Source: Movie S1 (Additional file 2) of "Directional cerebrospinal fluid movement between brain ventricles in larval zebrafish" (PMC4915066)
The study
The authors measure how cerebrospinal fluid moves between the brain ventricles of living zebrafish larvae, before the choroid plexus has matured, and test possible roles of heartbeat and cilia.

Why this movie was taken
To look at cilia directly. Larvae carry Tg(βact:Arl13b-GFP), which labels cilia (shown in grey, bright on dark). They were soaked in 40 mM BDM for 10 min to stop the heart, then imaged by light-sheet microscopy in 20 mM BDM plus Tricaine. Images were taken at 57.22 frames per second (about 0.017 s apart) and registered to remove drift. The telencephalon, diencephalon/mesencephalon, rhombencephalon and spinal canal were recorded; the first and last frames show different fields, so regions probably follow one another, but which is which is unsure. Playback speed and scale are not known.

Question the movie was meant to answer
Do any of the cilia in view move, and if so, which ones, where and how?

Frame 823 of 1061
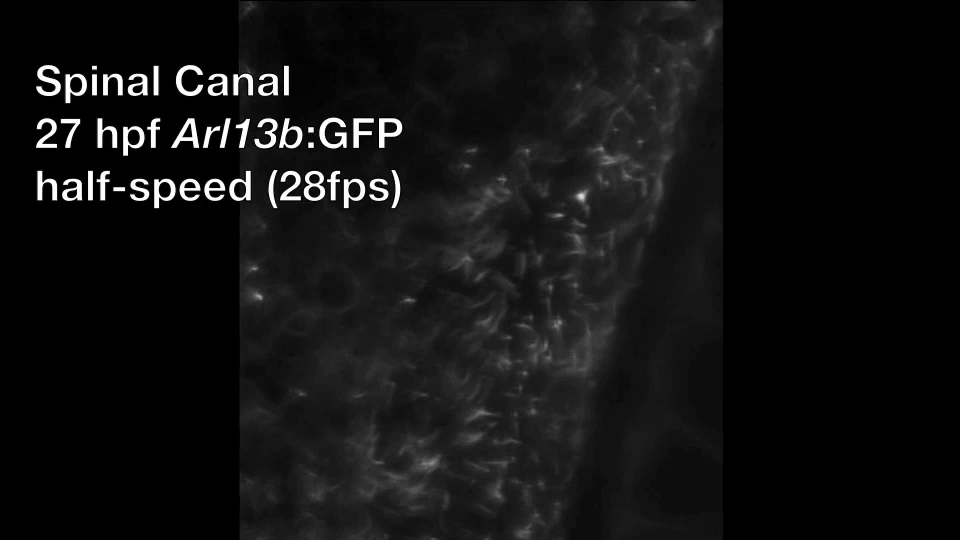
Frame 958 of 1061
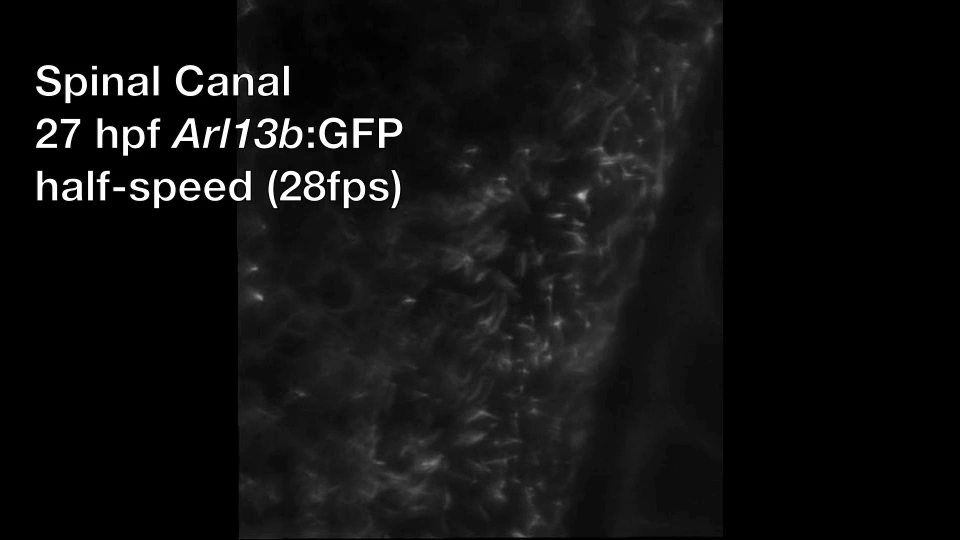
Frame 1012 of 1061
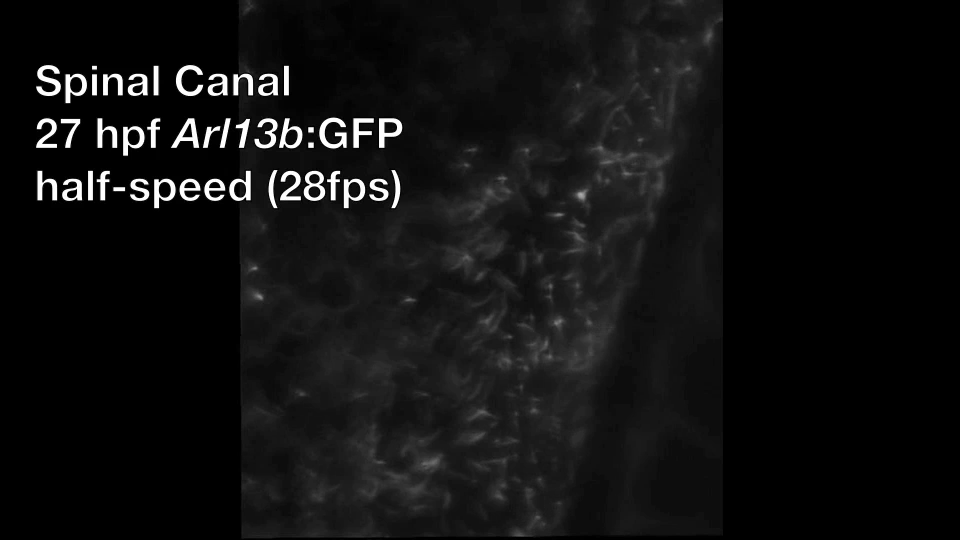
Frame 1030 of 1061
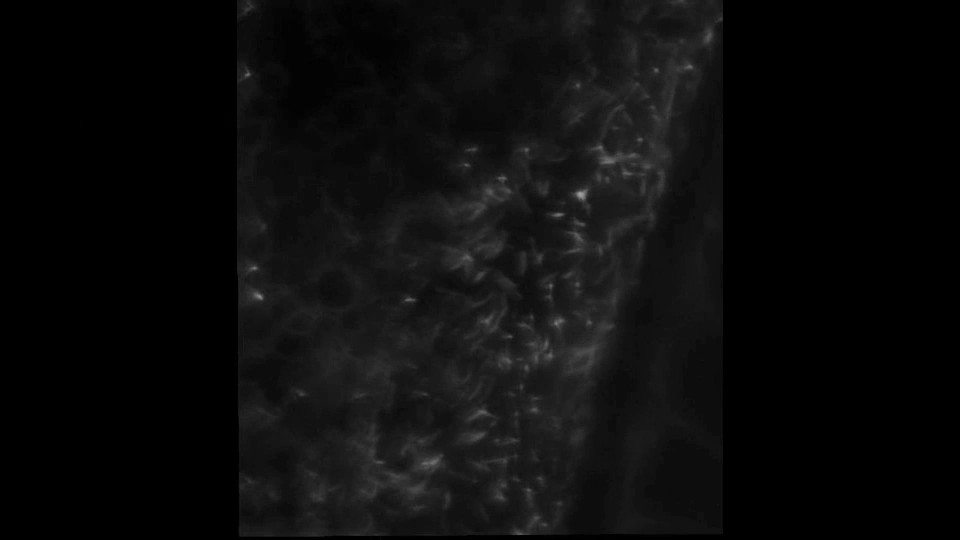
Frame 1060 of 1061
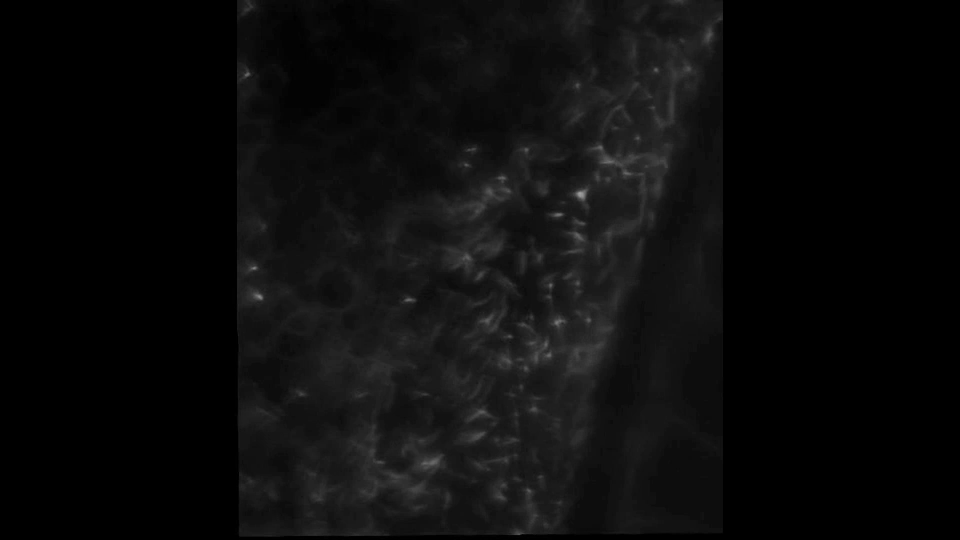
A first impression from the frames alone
Rapidly bending cilia form a strip beside densely packed cilia that stay still. Seen: long strands joined to the edge switch between slanted, arched and stepped-S shapes in successive frames. The bright spot and short bars next to them keep their place, so tissue motion does not explain it. The three brain fields in the same movie show nothing comparable. Established: dynein-driven bending does not need the heartbeat, and motile cilia are reported ventrally in the central canal. Inference: at 27 hpf the motile and immotile ciliary programmes are already sharply divided in space within the cord, and clear motility may appear there before the ventricles.

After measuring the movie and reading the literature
Beating cilia line one spinal canal edge
In one 27-hour-old zebrafish embryo, cilia along most of one edge of the spinal canal reshape rapidly while the dense cilia beside them hold their shape, which the source paper already shows and later papers explain.

What cannot be settled comes first: there is no marker for the ventral side, no dynein mutant, no untreated larva, and the frames are too sparse for a beat frequency. Everything below is one field of one larva.

Cilia along one edge of the spinal canal field reshape rapidly, and those beside them do not. Between frames 1001 and 1031, strands switch between slanted, arched and stepped outlines while a bright triangular spot keeps its place. On an unbiased grid, I asked how much change remains after small shifts, brightness and blur are fitted. Within 50 pixels of the edge, 18 of 27 windows exceed 0.2 of local contrast and 15 exceed 0.3; farther in, 0 of 37 exceed even 0.13. Brightness does not explain it: at matched brightness the strip varies three to five times more.

Several results cut the other way. Nine of 27 strip windows do not pass, and the strip weakens towards its lower end. Variation falls off gradually over tens of pixels. Brain fields are not silent: raw variance there is similar at the extremes, and 53 of 167 brain windows exceed 0.2, 14 of them 0.3. Low contrast inflates this ratio. All 14 lie in dim membranes below the rhombencephalic ciliary row, and along the row 0 of 26 exceed 0.2; the rods there hold their shape. The test also flags a hazy 51 hpf telencephalon, but finds strong motion in the 51 hpf diencephalon (12 of 27) and spinal canal (10 of 37) and none in the rhombencephalon (0 of 25).

The best explanation is ordinary motile cilia on the ventral wall of the central canal. The ventral side is inferred from notochord-like cells across the gap. Dynein-driven beating is established knowledge, not tested here.

The source paper already reports this: a subset of spinal cilia beat at 27 hpf and brain cilia do not, with frequencies plotted and an overlay showing a moving strip beside still cilia. Independent work in the same line places most motility ventrally at 24 hpf. At 30 hpf ventral motile cilia outnumber dorsal ones 1406 to 298, and brain cilia are mostly non-motile.

The reader's inference of sharply divided motile and immotile programmes is not supported: the edge is graded, dorsal cilia can beat, and still cilia may be out of the canal or drugged. Motility in the cord before the brain is correct but published. The finding is real, known and of low interest.

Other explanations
1. Drift or registration jitter: near 0.01. In four chosen strip windows shift, gain and blur explain 17-55% of variance, and deep windows shift at most 0.11 px (SD). Sub-pixel jitter is, however, the best account of most of the raw brain variance.
2. Compression or display artefact: about 0.01 for the strip. It does explain high ratios in dim rhombencephalic membranes.
3. Passive strands moved by fluid or by a few beating neighbours: about 0.07 for part of the strip. Separate patches have different apparent frequencies, which favours independent beating, but those frequencies may be aliased.
4. Another motile-cilia tissue such as pronephric duct: about 0.05; the label says spinal canal and Fig. 5e seems to show this field, but there is no marker.
5. 'Still' cilia are motile ones stopped by BDM/Tricaine, or lie outside the canal: about 0.1 for some; not testable here, though cilia beside them move in the same bath.

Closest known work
PMC4915066 (source; passages and Fig. 5 opened): same data and same cord-versus-brain conclusion; the strip is drawn but not named.
PMC6143598 (Sternberg 2018; passages opened): nearest independent result; same line at 24 hpf, motility greatest in the ventral central canal, citing earlier work for it.
PMC6989091 (Thouvenin 2020; passages opened): same line at 30 hpf, 1406 ventral v 298 dorsal motile cilia; ventral median 38.1 Hz, 5.8 um; brain cilia mostly non-motile. Differs: dorsal cilia also move, so the division is one of density.
PMC5717339 (Foxj1a; search opening only): lead only.
Left as new: only the width of the strip in pixels in one field, which is not a biological finding.

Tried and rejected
A polynomial edge fit missed the edge; a straight hand-set line replaced it. Variance alone as a motility measure: rejected, since sharp brain rods give high variance from jitter. The residual/contrast ratio alone: also insufficient, since it flags dim, noisy windows, so absolute residual and location were added. My first brain comparison used 12 hand-picked windows (0.07-0.18); the full grid gives higher values (maximum 0.41) and replaces it. Beat frequency from the movie: rejected as possibly aliased. Short text-free stretches drift during fades and were not used. In a check the printed label 'resid>2' is wrong: the code used 1.5.

- - - - -

Problem requirements: Transcribe, word for word, only the material from its opening line through the line containing "Frame 1060 of 1061", both ends included, and omit the pictures.

Solution for this task:
Source: Movie S1 (Additional file 2) of "Directional cerebrospinal fluid movement between brain ventricles in larval zebrafish" (PMC4915066)
The study
The authors measure how cerebrospinal fluid moves between the brain ventricles of living zebrafish larvae, before the choroid plexus has matured, and test possible roles of heartbeat and cilia.

Why this movie was taken
To look at cilia directly. Larvae carry Tg(βact:Arl13b-GFP), which labels cilia (shown in grey, bright on dark). They were soaked in 40 mM BDM for 10 min to stop the heart, then imaged by light-sheet microscopy in 20 mM BDM plus Tricaine. Images were taken at 57.22 frames per second (about 0.017 s apart) and registered to remove drift. The telencephalon, diencephalon/mesencephalon, rhombencephalon and spinal canal were recorded; the first and last frames show different fields, so regions probably follow one another, but which is which is unsure. Playback speed and scale are not known.

Question the movie was meant to answer
Do any of the cilia in view move, and if so, which ones, where and how?

Frame 823 of 1061
Frame 958 of 1061
Frame 1012 of 1061
Frame 1030 of 1061
Frame 1060 of 1061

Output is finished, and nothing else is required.